## Material for the task:
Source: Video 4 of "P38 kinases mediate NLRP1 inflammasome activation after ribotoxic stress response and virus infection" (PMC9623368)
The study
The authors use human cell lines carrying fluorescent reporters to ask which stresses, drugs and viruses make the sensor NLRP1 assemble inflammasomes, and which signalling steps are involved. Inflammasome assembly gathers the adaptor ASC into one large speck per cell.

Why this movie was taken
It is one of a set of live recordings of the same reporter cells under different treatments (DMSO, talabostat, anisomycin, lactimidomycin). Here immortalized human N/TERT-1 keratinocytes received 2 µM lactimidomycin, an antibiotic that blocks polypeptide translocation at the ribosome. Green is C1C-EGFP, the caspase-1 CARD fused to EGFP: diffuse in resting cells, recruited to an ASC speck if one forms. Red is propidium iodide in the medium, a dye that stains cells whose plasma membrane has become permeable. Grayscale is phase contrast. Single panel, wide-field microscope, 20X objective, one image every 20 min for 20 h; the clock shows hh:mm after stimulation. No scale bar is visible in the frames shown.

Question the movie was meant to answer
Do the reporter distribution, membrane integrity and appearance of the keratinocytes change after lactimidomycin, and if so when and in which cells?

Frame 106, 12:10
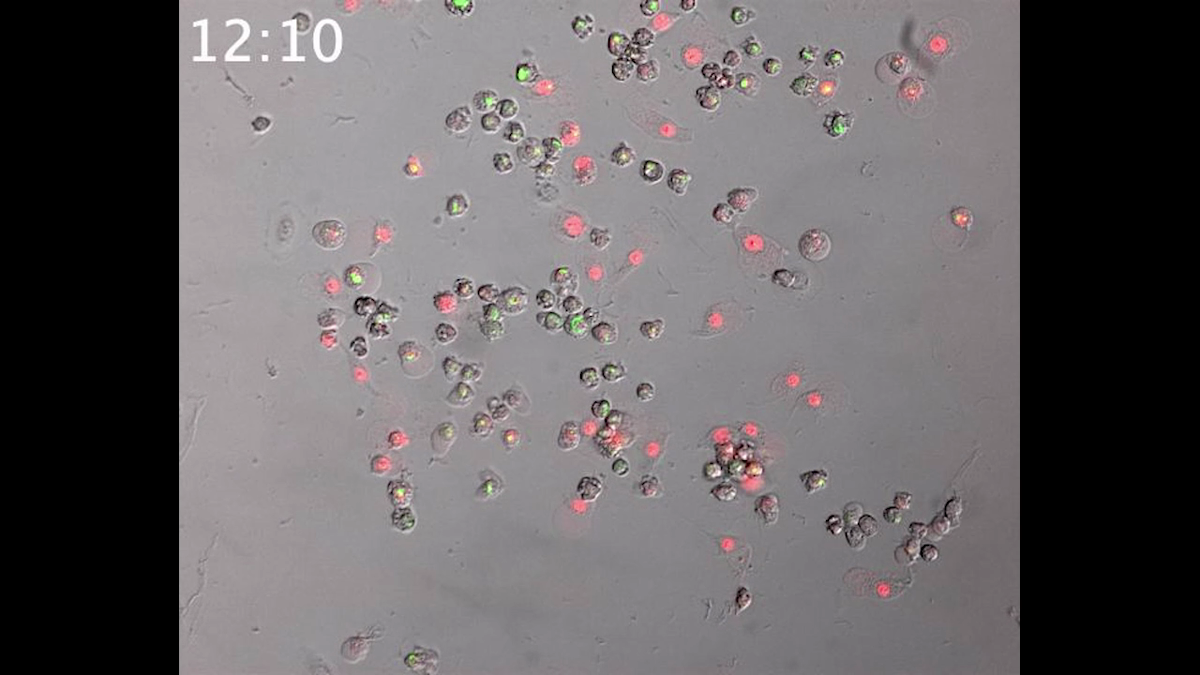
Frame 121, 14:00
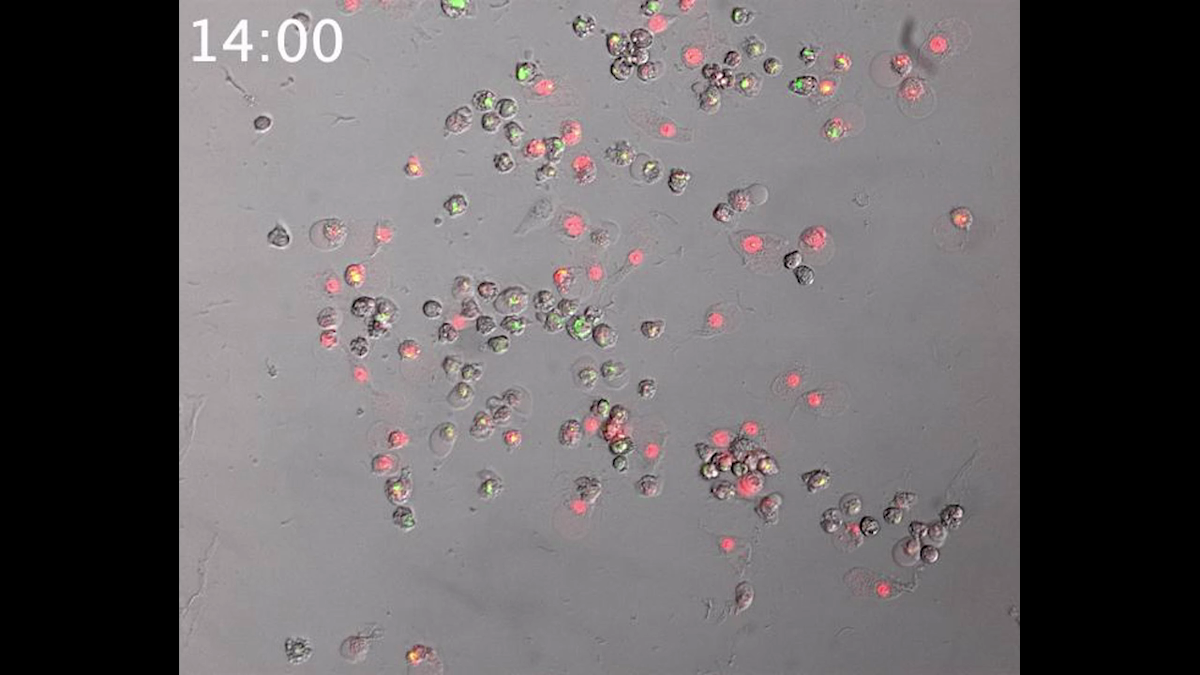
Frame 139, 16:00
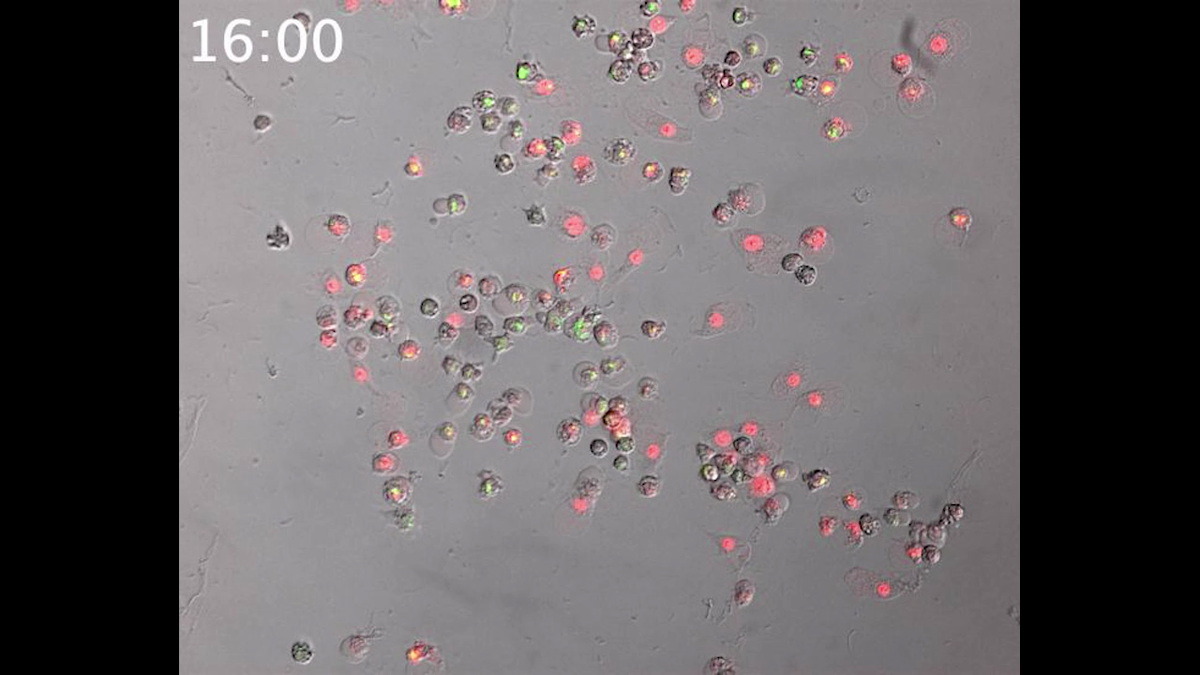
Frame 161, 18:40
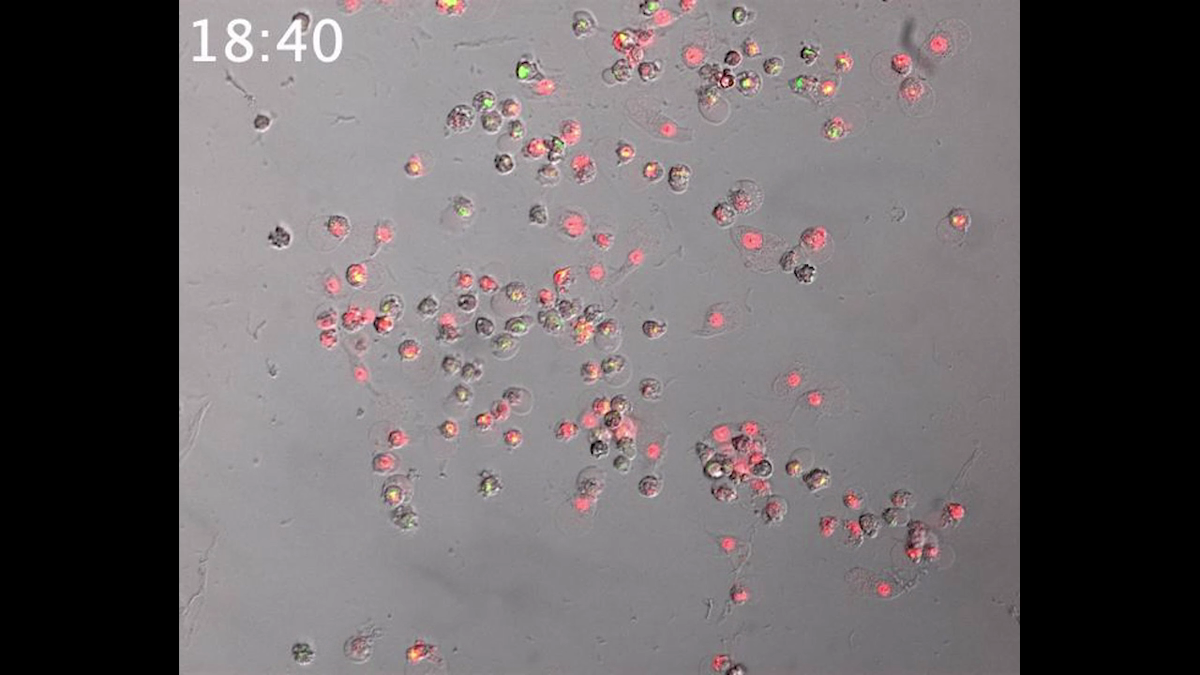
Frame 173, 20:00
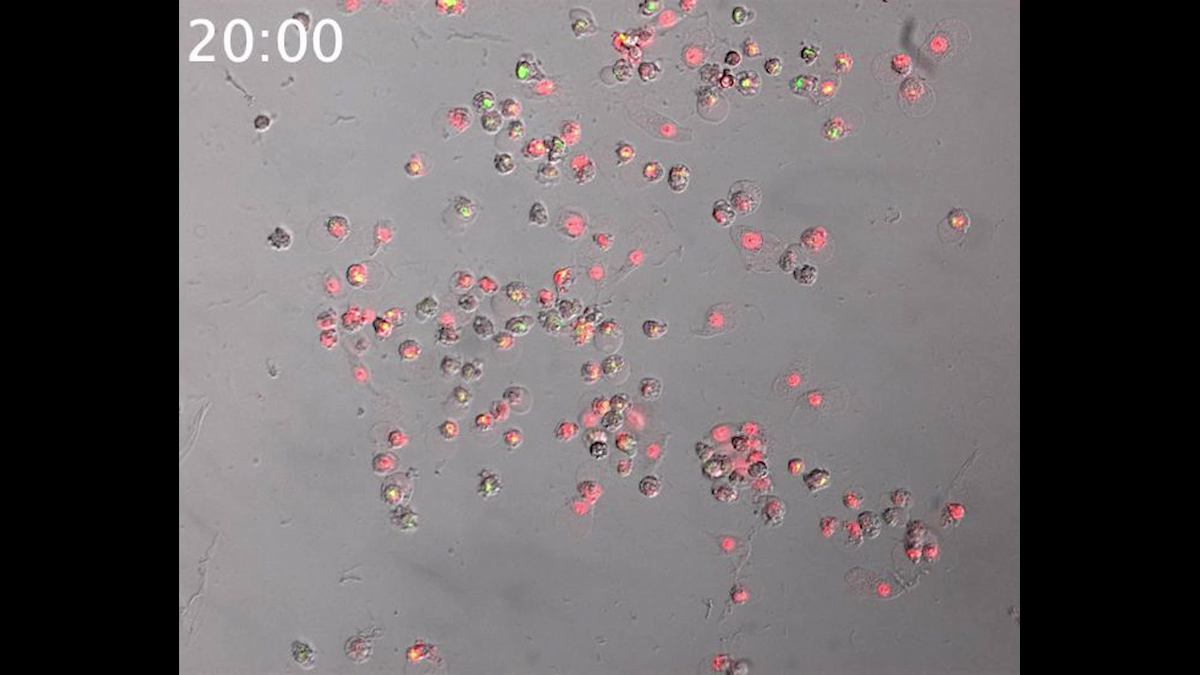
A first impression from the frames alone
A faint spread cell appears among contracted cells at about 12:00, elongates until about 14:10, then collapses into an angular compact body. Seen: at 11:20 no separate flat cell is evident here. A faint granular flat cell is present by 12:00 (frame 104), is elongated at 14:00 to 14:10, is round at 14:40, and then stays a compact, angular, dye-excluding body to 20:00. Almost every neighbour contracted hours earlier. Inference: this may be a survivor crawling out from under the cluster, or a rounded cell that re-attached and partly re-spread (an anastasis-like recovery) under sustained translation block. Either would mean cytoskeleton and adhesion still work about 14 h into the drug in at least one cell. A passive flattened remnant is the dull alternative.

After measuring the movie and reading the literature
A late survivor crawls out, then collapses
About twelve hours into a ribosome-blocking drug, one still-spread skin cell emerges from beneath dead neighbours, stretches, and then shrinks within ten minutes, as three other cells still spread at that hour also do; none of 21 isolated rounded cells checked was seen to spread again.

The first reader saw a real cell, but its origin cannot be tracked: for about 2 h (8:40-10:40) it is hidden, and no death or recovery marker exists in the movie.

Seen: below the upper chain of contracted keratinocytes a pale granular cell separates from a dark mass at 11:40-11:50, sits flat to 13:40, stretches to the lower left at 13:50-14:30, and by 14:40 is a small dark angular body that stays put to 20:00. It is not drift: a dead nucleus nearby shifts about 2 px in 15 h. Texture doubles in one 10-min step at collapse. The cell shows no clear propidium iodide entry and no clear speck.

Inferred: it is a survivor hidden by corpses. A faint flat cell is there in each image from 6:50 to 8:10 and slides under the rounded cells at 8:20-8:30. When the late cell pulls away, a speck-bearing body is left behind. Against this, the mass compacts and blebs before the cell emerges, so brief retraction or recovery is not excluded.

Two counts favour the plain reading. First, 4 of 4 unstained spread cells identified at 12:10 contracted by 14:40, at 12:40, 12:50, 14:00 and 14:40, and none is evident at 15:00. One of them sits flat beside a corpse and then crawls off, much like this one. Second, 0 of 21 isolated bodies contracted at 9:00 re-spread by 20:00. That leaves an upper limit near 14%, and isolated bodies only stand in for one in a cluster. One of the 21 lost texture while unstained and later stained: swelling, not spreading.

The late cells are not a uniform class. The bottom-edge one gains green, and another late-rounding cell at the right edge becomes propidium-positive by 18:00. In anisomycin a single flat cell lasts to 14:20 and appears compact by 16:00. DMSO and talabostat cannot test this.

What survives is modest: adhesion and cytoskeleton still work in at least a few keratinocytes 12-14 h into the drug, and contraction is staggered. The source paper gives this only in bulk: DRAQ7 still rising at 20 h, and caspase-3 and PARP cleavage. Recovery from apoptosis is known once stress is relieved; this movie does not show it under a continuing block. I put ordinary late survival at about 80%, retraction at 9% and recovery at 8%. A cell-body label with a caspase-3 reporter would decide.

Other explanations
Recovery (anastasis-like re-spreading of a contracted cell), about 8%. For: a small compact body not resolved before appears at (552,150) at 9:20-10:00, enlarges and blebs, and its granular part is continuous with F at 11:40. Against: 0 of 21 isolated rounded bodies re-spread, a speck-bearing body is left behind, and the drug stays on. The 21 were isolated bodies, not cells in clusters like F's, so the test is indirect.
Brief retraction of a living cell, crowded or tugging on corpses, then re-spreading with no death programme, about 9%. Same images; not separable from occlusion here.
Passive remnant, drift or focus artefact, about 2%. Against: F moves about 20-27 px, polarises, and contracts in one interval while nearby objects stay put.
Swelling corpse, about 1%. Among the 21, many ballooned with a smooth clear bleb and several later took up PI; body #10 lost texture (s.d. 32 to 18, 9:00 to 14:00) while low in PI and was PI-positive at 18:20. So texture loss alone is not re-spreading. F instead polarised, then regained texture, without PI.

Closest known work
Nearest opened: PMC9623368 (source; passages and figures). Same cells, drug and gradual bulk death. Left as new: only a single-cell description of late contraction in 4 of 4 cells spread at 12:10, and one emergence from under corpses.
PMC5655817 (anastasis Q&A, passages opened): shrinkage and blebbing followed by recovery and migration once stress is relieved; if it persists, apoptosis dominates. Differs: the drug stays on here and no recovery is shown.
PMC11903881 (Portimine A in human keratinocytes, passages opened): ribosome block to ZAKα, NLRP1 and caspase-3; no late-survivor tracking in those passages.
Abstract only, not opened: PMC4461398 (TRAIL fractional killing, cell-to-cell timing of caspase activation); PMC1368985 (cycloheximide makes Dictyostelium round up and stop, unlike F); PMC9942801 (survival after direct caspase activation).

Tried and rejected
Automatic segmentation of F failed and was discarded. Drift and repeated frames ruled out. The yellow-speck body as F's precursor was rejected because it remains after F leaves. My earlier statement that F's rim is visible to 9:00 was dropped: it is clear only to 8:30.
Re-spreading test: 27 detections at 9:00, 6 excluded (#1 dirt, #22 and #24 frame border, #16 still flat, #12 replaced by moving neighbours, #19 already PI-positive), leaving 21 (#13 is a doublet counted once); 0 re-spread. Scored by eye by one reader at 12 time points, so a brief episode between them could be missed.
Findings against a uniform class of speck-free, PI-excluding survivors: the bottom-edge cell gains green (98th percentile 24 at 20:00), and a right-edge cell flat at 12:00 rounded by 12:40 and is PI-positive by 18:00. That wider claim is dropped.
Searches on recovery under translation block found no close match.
---
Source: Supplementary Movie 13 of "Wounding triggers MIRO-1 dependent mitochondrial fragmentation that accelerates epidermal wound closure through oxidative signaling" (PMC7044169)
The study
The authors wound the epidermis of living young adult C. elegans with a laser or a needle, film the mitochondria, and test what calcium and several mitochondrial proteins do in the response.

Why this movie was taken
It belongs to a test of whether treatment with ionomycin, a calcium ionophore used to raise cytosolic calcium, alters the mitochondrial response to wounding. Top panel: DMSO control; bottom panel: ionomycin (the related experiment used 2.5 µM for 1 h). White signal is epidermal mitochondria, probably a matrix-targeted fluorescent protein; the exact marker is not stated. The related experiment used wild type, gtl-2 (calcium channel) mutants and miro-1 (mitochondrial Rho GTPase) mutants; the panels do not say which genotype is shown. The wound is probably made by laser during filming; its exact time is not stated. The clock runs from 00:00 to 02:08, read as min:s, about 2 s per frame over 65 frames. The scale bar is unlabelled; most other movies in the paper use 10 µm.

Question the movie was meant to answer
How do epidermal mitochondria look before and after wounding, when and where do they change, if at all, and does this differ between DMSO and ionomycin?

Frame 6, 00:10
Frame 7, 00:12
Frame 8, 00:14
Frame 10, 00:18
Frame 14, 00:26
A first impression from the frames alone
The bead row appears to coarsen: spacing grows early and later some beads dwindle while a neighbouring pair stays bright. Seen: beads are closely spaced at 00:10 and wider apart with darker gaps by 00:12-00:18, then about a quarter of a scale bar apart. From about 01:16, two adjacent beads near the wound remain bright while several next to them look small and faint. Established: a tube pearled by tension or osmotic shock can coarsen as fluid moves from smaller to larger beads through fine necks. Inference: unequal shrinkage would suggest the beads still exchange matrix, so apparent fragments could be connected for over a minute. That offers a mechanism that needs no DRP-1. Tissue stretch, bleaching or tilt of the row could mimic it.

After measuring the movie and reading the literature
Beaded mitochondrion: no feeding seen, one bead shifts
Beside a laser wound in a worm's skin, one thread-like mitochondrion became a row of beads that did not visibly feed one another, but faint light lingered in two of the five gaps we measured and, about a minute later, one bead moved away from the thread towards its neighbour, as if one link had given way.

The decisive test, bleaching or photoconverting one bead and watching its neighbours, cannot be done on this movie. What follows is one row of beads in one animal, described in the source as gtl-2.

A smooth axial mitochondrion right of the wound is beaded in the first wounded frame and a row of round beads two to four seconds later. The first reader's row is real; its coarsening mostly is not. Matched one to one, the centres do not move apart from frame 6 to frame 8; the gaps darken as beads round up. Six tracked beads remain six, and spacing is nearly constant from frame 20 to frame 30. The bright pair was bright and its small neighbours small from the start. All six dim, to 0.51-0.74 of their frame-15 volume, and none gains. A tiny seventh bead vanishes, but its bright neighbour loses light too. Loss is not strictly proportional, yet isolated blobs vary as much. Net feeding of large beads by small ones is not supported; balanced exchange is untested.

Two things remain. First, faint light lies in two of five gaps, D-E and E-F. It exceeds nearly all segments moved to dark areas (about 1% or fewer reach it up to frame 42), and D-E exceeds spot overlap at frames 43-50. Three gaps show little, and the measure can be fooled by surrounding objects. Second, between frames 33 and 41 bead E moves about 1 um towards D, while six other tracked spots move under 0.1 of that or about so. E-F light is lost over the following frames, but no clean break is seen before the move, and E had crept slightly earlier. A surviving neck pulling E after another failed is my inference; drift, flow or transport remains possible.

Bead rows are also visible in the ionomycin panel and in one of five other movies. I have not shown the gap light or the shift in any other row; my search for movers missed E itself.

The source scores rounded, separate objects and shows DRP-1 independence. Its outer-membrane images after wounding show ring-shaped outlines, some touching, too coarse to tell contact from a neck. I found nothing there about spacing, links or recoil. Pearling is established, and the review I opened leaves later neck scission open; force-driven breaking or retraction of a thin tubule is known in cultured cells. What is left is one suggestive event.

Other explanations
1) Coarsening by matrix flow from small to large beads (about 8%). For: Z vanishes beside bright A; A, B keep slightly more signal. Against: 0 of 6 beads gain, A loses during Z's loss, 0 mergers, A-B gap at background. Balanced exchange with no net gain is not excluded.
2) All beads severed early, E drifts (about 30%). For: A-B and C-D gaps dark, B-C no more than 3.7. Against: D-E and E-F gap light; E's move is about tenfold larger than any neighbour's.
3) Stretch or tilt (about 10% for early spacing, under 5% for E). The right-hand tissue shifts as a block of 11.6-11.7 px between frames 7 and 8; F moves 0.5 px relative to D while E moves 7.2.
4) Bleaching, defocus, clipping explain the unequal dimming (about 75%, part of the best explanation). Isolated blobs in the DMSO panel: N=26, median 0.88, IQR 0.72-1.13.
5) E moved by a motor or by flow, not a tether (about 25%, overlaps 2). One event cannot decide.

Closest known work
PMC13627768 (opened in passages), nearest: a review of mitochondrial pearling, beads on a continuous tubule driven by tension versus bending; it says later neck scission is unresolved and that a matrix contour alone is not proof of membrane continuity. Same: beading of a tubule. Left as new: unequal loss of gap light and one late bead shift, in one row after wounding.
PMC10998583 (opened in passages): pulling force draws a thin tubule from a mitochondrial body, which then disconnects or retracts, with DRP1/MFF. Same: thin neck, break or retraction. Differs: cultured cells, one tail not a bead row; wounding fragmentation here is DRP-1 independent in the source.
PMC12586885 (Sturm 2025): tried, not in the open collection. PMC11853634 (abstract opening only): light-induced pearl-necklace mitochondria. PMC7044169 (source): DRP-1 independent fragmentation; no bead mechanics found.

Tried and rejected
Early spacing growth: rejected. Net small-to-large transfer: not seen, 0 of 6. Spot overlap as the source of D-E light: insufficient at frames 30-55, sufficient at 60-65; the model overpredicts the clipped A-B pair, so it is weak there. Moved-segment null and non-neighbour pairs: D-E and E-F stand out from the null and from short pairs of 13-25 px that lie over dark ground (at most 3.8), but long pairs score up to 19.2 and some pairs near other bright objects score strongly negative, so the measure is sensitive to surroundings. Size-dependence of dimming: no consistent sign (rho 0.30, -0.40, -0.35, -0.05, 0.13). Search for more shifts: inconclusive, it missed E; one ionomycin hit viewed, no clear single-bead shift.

## Activity:
Among the lines of the preceding data, which ones hold the word "authors"? List them.

## Answer space:
The authors use human cell lines carrying fluorescent reporters to ask which stresses, drugs and viruses make the sensor NLRP1 assemble inflammasomes, and which signalling steps are involved. Inflammasome assembly gathers the adaptor ASC into one large speck per cell.
The authors wound the epidermis of living young adult C. elegans with a laser or a needle, film the mitochondria, and test what calcium and several mitochondrial proteins do in the response.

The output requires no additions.